Теперь он без умолку тараторил о старых колониальных акциях, которыми в его время занимался Dekker Ward.
Спустя несколько минут я решился мягко поправить его.
– Сейчас, отец, они в основном работают с Латинской Америкой. И подумывают о том, чтобы развернуть бизнес в России. Поэтому меня и пригласили.
– Что ж, это превосходно.
Отец принялся распространяться о сделках, которые он проворачивал, и о людях, с которыми был знаком, перемежая свою речь афоризмами вроде "в мае продать – горя не знать" и "никогда не доверяй человеку, чей галстук светлее, чем его кожа". Я изучал поверхность обеденного стола, испещренную следами моих школьных занятий. Вмятины от шариковой ручки. Самыми заметными были "окт 197" и "5х + 3".
После кофе я попросил маму показать мне ее последние работы. Она счастливо улыбнулась и повела меня в студию. Отец остался на кухне мыть посуду.
Еще пять лет назад ее картины представляли собой просторные ландшафты Норфолка, сделанные в слегка импрессионистской манере. С тех пор они стали гораздо более темными, дикими, с вихрями туч, окружавших одинокие фигуры на берегу, конца которому не было видно. Каждая картина в отдельности настораживала. Но когда вокруг тебя их были десятки, это пугало всерьез. Подобное ощущение я, пожалуй, испытал только в Национальной галерее на выставке Эдварда Мунка несколько лет назад.
Эти картины меня всерьез беспокоили. Ее работы почти наверняка были очень талантливы, но они словно высасывали из нее жизнь.
– Ты пробовала еще какие-нибудь галереи, мама? – спросил я.
– Дорогой мой, я тебе уже говорила: ни одна из здешних галерей их и видеть не хочет.
– А лондонские?
– Не смеши меня. Кому они там нужны.
Я не был в этом уверен. Мне казалось, что должны найтись люди, которых эти полотна привели бы в восторг. Но она всегда рисовала для себя. Не для других.
Мы остановились у одной особенно мрачной работы с почерневшим остовом разбившегося корабля, наполовину проглоченного прибрежными песками.
– Мне жаль, что тебе пришлось оставить литературу, сынок.
– Ничего я не оставил. Читаю по-прежнему. А когда заработаю денег, то так иди иначе вернусь к ней. Я уверен.
– Что ж... Только пообещай мне...
– Что?
– Не жениться на женщине, работающей в финансах.
Что я мог на это ответить? Меня охватила печаль. Я взглянул на мать. Широкоскулое, умное лицо под волосами, едва тронутыми сединой. Она все еще была привлекательной, а на свадебной фотографии, висевшей в гостиной, выглядела просто красавицей. Наверное, они любили друг друга до женитьбы, хотя из детства мне помнились только короткие обмены колкостями, которые позже переросли в ссоры. С тех пор как я уехал отсюда, в доме воцарилось молчание.

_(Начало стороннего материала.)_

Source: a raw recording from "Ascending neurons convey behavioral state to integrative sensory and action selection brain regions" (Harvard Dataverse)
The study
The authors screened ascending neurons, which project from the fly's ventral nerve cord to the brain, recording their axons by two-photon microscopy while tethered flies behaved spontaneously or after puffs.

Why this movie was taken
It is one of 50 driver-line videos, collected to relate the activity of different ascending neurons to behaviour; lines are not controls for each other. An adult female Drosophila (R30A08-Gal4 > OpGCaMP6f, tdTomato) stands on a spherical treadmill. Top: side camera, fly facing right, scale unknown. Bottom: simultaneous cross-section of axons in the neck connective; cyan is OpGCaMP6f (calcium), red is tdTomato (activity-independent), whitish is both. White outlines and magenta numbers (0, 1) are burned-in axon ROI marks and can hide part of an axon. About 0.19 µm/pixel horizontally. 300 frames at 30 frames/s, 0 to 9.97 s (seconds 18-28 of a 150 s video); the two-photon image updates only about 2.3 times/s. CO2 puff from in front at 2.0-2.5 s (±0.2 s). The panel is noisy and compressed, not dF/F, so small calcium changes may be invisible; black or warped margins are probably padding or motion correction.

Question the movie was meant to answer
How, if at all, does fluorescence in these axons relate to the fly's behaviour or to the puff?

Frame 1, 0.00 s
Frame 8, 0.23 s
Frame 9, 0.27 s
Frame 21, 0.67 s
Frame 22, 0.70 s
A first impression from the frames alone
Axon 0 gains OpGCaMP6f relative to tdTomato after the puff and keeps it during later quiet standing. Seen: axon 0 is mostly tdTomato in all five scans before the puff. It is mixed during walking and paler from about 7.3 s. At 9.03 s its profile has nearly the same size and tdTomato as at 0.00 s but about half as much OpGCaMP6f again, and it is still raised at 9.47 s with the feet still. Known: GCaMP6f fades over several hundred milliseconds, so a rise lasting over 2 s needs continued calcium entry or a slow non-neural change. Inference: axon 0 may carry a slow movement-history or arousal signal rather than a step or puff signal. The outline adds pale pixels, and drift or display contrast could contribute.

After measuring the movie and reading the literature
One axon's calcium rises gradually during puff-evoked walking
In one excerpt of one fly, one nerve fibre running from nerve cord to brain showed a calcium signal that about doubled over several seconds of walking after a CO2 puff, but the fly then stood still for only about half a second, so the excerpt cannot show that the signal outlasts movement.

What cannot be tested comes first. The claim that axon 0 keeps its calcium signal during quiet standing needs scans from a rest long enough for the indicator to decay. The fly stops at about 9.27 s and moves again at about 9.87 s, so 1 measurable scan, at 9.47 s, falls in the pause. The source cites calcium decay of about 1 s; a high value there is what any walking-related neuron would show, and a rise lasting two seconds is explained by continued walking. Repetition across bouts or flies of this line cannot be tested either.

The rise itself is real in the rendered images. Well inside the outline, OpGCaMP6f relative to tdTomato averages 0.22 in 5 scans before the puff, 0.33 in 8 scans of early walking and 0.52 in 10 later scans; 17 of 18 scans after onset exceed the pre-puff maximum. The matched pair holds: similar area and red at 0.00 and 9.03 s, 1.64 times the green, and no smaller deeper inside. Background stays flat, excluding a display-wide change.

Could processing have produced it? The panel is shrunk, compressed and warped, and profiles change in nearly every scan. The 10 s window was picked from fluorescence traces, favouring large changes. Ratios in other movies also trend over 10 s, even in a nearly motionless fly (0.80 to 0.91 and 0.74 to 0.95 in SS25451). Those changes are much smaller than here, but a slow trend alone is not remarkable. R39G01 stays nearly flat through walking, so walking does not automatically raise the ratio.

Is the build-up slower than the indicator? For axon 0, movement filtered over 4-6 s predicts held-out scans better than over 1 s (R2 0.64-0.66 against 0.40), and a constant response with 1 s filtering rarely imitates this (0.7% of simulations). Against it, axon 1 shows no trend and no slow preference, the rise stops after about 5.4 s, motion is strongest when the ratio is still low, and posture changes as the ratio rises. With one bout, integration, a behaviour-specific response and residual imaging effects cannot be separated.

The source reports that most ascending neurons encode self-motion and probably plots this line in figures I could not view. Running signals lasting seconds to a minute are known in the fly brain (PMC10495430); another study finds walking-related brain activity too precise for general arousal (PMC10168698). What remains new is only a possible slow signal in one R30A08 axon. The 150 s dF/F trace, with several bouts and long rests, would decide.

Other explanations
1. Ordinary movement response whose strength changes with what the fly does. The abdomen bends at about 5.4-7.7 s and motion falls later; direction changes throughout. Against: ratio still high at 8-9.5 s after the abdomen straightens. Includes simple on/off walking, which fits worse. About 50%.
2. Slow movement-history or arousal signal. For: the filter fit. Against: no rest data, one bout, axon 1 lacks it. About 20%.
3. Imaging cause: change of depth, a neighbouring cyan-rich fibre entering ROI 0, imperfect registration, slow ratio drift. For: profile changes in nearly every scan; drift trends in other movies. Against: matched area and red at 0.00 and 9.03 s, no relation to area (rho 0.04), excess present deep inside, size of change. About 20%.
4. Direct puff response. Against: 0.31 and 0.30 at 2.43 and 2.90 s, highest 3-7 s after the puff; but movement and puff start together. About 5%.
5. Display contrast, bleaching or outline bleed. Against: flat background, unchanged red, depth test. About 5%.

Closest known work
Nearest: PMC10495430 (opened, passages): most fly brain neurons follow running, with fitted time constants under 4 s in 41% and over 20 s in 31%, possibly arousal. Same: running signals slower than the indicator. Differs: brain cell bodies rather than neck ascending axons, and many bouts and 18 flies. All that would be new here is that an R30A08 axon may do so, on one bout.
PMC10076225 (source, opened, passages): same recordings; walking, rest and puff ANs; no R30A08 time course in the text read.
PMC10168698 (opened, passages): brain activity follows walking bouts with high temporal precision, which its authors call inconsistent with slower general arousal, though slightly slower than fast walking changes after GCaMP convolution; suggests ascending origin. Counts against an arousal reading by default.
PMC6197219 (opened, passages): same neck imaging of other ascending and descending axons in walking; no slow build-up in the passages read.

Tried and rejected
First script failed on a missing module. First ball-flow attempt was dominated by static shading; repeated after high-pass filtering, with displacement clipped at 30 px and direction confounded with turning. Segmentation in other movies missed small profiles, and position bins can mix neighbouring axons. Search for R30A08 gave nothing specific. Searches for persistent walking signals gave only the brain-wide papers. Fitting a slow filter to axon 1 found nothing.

Отец подбросил меня до Кингз Линн. Когда я выходил из машины, он внезапно окликнул меня.
– Ник?
– Да?
– Если что-то услышишь о хороших акциях, дай знать старику, хорошо?
Он подмигнул.
Я вымученно улыбнулся и захлопнул дверцу автомобиля. В поезде, уносившем меня прочь, я почувствовал огромное облегчение.
Безлюдные вересковые пустоши пролетали за грязными окнами поезда. Я думал о том Сити, каким видел его мой отец. Ланчи, выпивки, разговоры, взаимовыручка, попытки выловить хорошую сделку. Это было так непохоже на безупречно отлаженную работу машины под названием Dekker, крутящейся в сверкающей гигантской башне и перегоняющей миллиарды долларов с одного конца планеты в другой. Но были и общие постулаты. И в его мире, и в моем сделка была всем. Ты помогал друзьям, давил врагов и добывал самый лучший контракт. А потом казался себе очень опытным и очень умным.
Из нависших мрачных туч на пустоши хлынул дождь, тяжелыми сердитыми каплями забарабанивший по окнам. Я откинулся на спинку сиденья. Сейчас я не казался себе таким уж умным.